The trolleybus was declared an obsolete form of transport and trolleybuses service in Shenyang ended at 22:30, 19 June 1999 when the last route 10 car terminated.

The mayor of Shenyang at the time was Mu Suixin, who in 2002 was sentenced to death sentence with reprieve over corruption. He was known for being aggressive in arguments and abusing his position of power. When debating about canceling the trolleybus, he strongly suggested a manager of city transportation to find the 'good' about converting to diesel buses, and not to list reasons why not to convert. Under his plan, the wide-reaching trolleybus network was replaced by 545 expensive buses, which contributed to worsening air quality in Shenyang. Although replacements were promised to be natural gas buses conforming to Euro emission standards, 80% were much more polluting diesel buses. On 10 October 2001, he was sentenced to death with reprieve with confiscation of all property, although he died of liver cancer in 2003.

Xia Renfan also played a role in the removal of the trolleybus; in the spring of 1998, he became the head of the transportation department of the city through bribing Mu Suixin with US$10000, 'resolving' the objections to his appointment by others in the transportation department and Mu Suixin, even though Mu Suixin had realised that his reputation was poor, was untrusted and was rejected numerous times by the city committee.

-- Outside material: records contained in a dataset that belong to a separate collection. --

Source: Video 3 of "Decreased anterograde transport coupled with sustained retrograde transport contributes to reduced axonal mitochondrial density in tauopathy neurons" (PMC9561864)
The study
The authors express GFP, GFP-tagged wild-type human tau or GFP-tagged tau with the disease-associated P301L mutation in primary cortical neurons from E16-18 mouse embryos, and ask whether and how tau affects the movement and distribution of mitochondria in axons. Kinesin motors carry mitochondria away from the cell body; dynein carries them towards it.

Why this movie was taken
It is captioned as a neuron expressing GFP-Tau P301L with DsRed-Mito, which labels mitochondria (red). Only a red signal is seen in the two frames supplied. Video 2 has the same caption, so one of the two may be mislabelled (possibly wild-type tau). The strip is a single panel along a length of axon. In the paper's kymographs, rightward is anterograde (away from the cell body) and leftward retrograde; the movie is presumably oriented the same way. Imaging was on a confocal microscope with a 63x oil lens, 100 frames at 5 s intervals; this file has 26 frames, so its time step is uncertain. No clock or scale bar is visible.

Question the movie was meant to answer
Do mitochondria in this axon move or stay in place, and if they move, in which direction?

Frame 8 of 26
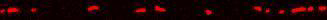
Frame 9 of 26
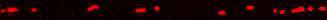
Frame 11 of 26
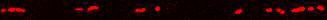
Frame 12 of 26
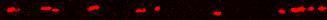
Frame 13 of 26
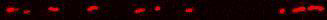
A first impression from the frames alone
Two successive entrants follow the same two-step route to the same off-axis stop, while two others bypass it. The second entrant (frames 8-10) and the third (frames 15-23) first land at nearly the same spot, then step to nearly the same second spot and halt, for about 2 and 8 frames. There both lie to one side of the line followed by other mitochondria. The first and fourth entrants (frames 5 and 24-25) run along the opposite side without halting. When the third mitochondrion reappears as the small one left behind (frames 25-26), it has returned to the main line. The notes treat the third pause as an isolated event with unknown cause. A repeated, sideways stop suggests a fixed structure such as a varicosity, presynaptic bouton, branch stub or separate microtubule bundle with a local calcium or tau signal. The repeat is seen; the structure is inferred.

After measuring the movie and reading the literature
Mitochondria halted on an axon bend, not sideways
Two mitochondria in one nerve fibre halted at about the same spot, one after the other, and the spot looked 'sideways' only because the fibre bends there, as the paper's own green image of the same axon shows.

What cannot be tested comes first: there is no marker for synapses, microtubules or calcium, and the movie has no green channel, so the cause of the halts stays open.

In this axon, mitochondria cross a long stretch without residents. The first reader saw two of them, in turn, appear at one place near its distal end and then halt at a second, displaced to one side, while two others passed opposite. A bouton, branch stub or separate track was suggested.

The repeat along the axon is seen, in two mitochondria of one axon. The second entrant sits at x 257.6 and then 249.5; the third at 257.4 and then 247.5-250.5. The first halt is one interval long, the second eight frames.

The sideways part is a bend. Fig. 1A contains this recording, labelled wild-type tau, with a green image of the axon, which rises to a crest at x 250-255. Of ten halted detections, nine lie within 0.7 pixel of that line and one is two pixels off; against a straight chord they would sit three pixels to one side. The mitochondria said to bypass them were photographed in the trough, and none was sampled at the crest. Evidence against a perfect fit: the line was read by eye from one time point, and the resident at x 259, the merged blob of frame 24 and the small mitochondrion of frames 25-26 lie 1.6-3.2 pixels below it. Mitochondria can thus sit off the line, but the halted ones did not.

Why two halted there is undetermined. The stops alone would match by chance in 10-43% of simulations; stops and preceding samples together in 0.5-17%, depending on assumptions chosen afterwards. Two or three passages crossed without halting. No swelling or branch is visible in the green strip, at low resolution. A candidate repeat in the GFP control did not survive viewing, so no repeat is shown in the two other movies.

Site-specific pausing is documented: sixteen mitochondria in one zebrafish axon region slowed at discrete foci, including free segments, and vesicles pause at fixed microtubule ends. The source paper's kymograph displays both halts, without comment in the passages read.

I conclude that the offset is axon shape (about 93%) and that the repeat is either a small instance of known site-specific pausing or chance. Whether bends favour pausing is an untested idea resting on two mitochondria.

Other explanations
(a) On-axis pause site (microtubule ends, the bend itself, local signal): about 45%. For: both halts and both preceding samples agree; this joint match occurs by chance in 0.5-8% of simulations with 5-30 px approach steps and 1-17% with 5-15 px (post hoc and dependent on assumptions). Against: up to three crossings of x 250 show no halt (frames 4-5, 10-11, 24-25; identities inferred, so two if entrant 2 reversed in frames 10-11). (b) Coincidence: about 45%. The stop match alone arises in 10-43% of simulations with 3-6 pauses; one of the two halts is a single interval. (c) Varicosity, bouton or branch stub: about 7%; no swelling or stub is visible at x 250 in the green strip, but resolution is low. (d) Separate lateral bundle: about 3%; halts lie on the green line. A bundle inside the axon's width, about 4-5 px, cannot be resolved.

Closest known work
PMC6579510 (opened) is nearest: 16 mitochondria tracked through one zebrafish axon region slowed at discrete foci, many at stationary mitochondria and others on free segments, with cytoskeleton or calcium suggested. Same: different mitochondria slow at one place. Differs: in vivo, millisecond tracking, no tau, no bend. Left as new here: only the location of two halts on a bend crest, untested. PMC7873188 (passages): synaptic vesicle precursors pause at fixed microtubule ends in C. elegans. PMC3215736 (passages): tau-dependent mitochondrial pausing overall, not site-specific.

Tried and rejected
Stage drift (residents stable). Compression alone as the offset (about 3 px in ten frames, matching the green line). Lateral track or side pocket (9 of 10 detections on the green line). Entrant 1 on the opposite side (subtraction places it above the resident). Repeat in the GFP control (first counted from a check, withdrawn after viewing). Chance: not rejected, though the joint match makes it less comfortable than the stop match alone. Tau-specific effect: no support and not testable from one axon.

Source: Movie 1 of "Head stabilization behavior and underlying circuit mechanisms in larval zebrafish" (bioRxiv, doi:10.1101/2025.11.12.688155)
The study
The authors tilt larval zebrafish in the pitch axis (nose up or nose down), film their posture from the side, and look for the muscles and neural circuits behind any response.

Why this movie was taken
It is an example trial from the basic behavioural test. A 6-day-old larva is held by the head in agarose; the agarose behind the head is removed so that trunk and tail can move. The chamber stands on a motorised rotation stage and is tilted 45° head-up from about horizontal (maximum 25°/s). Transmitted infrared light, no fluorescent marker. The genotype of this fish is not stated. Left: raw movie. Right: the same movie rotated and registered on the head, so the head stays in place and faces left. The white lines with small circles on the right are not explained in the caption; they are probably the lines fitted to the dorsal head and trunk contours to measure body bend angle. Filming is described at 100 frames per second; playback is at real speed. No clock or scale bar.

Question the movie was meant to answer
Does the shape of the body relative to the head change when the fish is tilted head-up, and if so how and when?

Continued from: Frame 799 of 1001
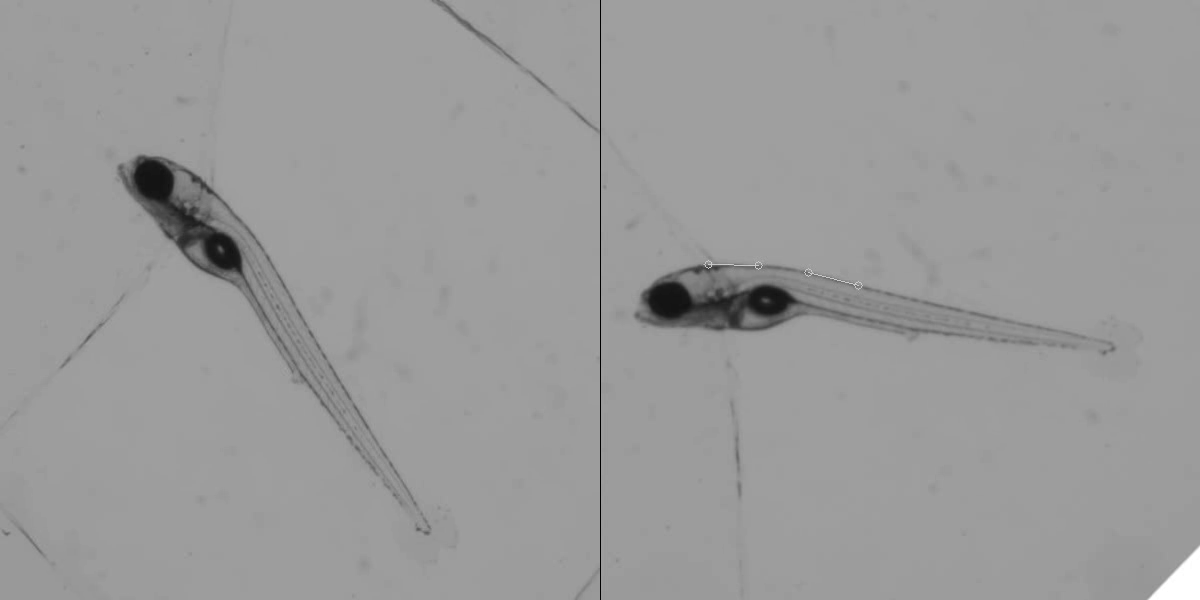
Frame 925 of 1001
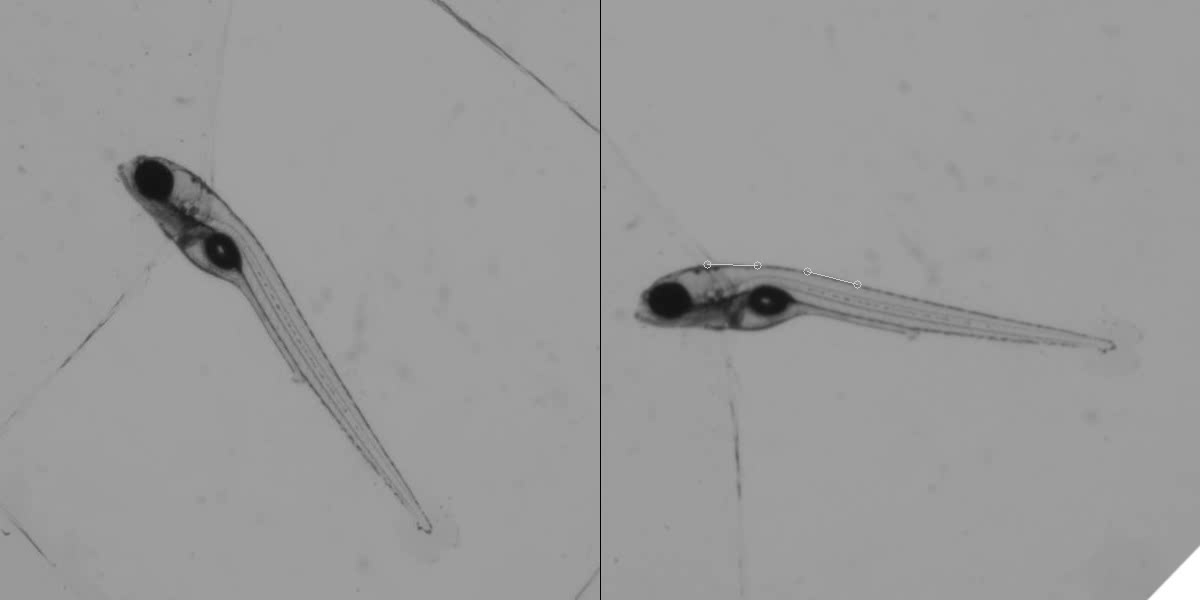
The larva keeps most of its ventral bend from about 8.0 to 9.25 s, more than 3 s after the stage stopped, but the posture has begun to relax. Relative to the still head, the tail tip creeps back dorsally by about 0.3% of body length, and the trunk slope eases by roughly 0.3°, staying near 14°. No tail beats appear, so the posture is held and slowly released without swimming.

The tilt itself is constant, so the loss probably reflects slight adaptation of the vestibular signal, falling muscle force or passive settling; the movie cannot tell these apart. It also says something about the control loop. The fixed head leaves the gravity error uncorrected, so a circuit that kept summing this error would probably bend the body further and further. Instead the anterior bend stays about 7° beyond rest for a 45° tilt and gently declines, as if muscle output were set by the current utricular signal with a little fading. A ceiling on the bend could hide summing, but would not by itself explain the decline.

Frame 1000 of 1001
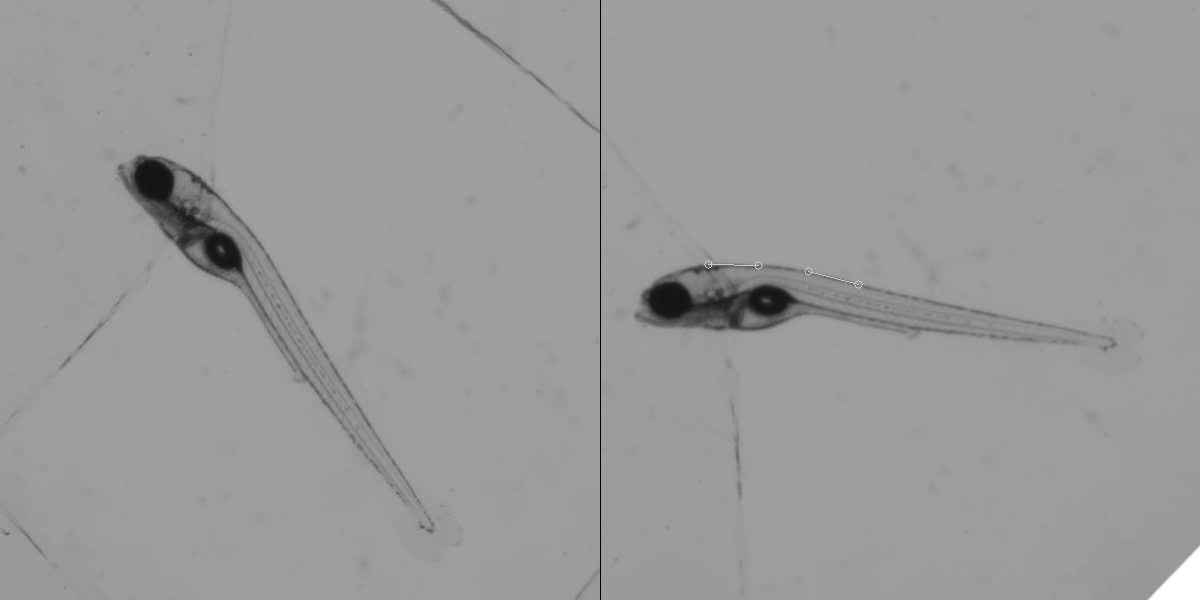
The larva keeps most of its ventral bend to the end of the movie, about 4 s after the stage stopped, while continuing to relax slightly. From about 9.25 to 10 s the tail tip creeps back dorsally by a further 0.3% of body length, about 0.7% in all since the deepest bend, and the trunk slope eases by a few tenths of a degree, with no tail beats. Some 7% of the bend has been lost. The posture therefore far outlasts the rotation but fades a little, as expected if the utricles keep reporting the uncorrected tilt while the drive or the muscle force slowly declines.

Over the whole trial, body shape does change with head-up tilt: the trunk bends ventrally, mostly around and just behind the rear of the swim bladder. The bend becomes detectable about 0.8 s after rotation begins, grows with tilt angle, and settles about 7° beyond rest in the anterior trunk, and 8–9° farther back, soon after the stage stops. In a free fish it would probably help bring the nose down. One trial cannot show the muscles or neurons responsible, or exclude a passive contribution; silencing or paralysis experiments would be needed.

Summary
A larva's utricular otoliths sense pitch through gravity; from other work, vestibular neurons then adjust trunk muscle via brainstem and spinal circuits. This larva, its head fixed, kept a near-horizontal posture until about 3.2 s, with the anterior trunk sloping about 7° from the head line, apart from one tiny ventral shift of the trunk (0.2% of body length at the tail) near 2.7 s. The stage then turned it nose-up. The body kept its shape until about 4.0 s, roughly 9–10° into the tilt. The trunk then bent smoothly toward the belly, without tail beats, as tilt reached about 28° at 4.75 s and 45° by 5.9 s. The anterior trunk slope settled near 14°, and the tail tip moved about 10% of body length. The bend was deepest near 7.4 s, then relaxed by about 7% of its size by the end, 4 s after rotation stopped. Sustained gravity-driven muscle tone is the probable cause, but neither neurons nor muscle activity is visible.

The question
Yes: body shape changes relative to the head. The larva bends its trunk ventrally by about 7° beyond rest, and 8–9° farther back, mostly around and just behind the rear of the swim bladder, while the tail stays nearly straight. Frames 1 and 379 show nearly the same shape before and early in the tilt; frame 475 shows the growing bend, frame 673 the full bend, and frame 1000 its near-complete persistence. The movie answers whether and when clearly for this trial. It answers "how" only partly: it shows the form of the bend, but not which muscles act. The study's companion movies help. A head-down tilt gives the opposite, dorsal bend, whereas the sideways pull of weight and buoyancy weakens for either tilt, so passive forces alone are unlikely to explain both. Light directed at nMLF neurons in a level fish also produces a ventral bend, so that pathway is able to drive one. One trial cannot show how reliable the response is.

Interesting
1. The swim bladder keeps its place relative to the head while the trunk behind it turns ventrally. Bending there could separate lift from weight, as shown for roll (PMC10006170). The location is fairly certain, the function in pitch a guess. Calcium imaging of nearby dorsal and ventral muscle, local muscle ablation, and free-fish tilts would test it.

2. The tail tip creeps back about 0.7% of body length between 7.5 and 10 s, while head and stage stay still. That it happens is fairly certain; the cause could be sensory adaptation, falling muscle force or passive settling. The companion head-down trial relaxes more, by over a quarter of its bend. Holds of minutes, repeated trials and paralysed controls would separate these.

3. The bend appears only after about 0.8 s and 9–10° of tilt, yet later trails the tilt by only about 0.3 s. This could reflect a tilt threshold combined with a short delay, or slow build-up of force. The timing is fairly certain, its cause not. Varying tilt speed would help: a threshold predicts onset at a fixed angle, a delay at a fixed time. Larvae lacking utricular otoliths would test the sensor.

Satisfied with the bribe, Mu Suixin bypassed the committee by moving the passenger transport company from being under the city transportation department to an enterprise directly controlled by the city. He allocated generous funds to Xia Renfan for the 'modification' to the trolleybus network. From then on, much of the funds were used on renting a total of 2078 Mu of land, supposedly for retirement. He also received bribes from a bus manufacturer in Nanjing of around 20000 RMB, as 'a gift from the factory'. On another occasion, a bribe of 100,000 RMB was given for the purchase of 200 buses. In total, through misuse of public funds, bribery and corruption, Xia Renfan had illegally received over 300,000,000 RMB. In 2003, he was sentenced by the Liaoning Higher People's Court to death, although in 2005 his sentenced was reduced by the Supreme People's Court to death sentence with reprieve because he reported another high-ranking official.

Although demolished for many years, the trolleybus still remains a widely known symbol of Shenyang.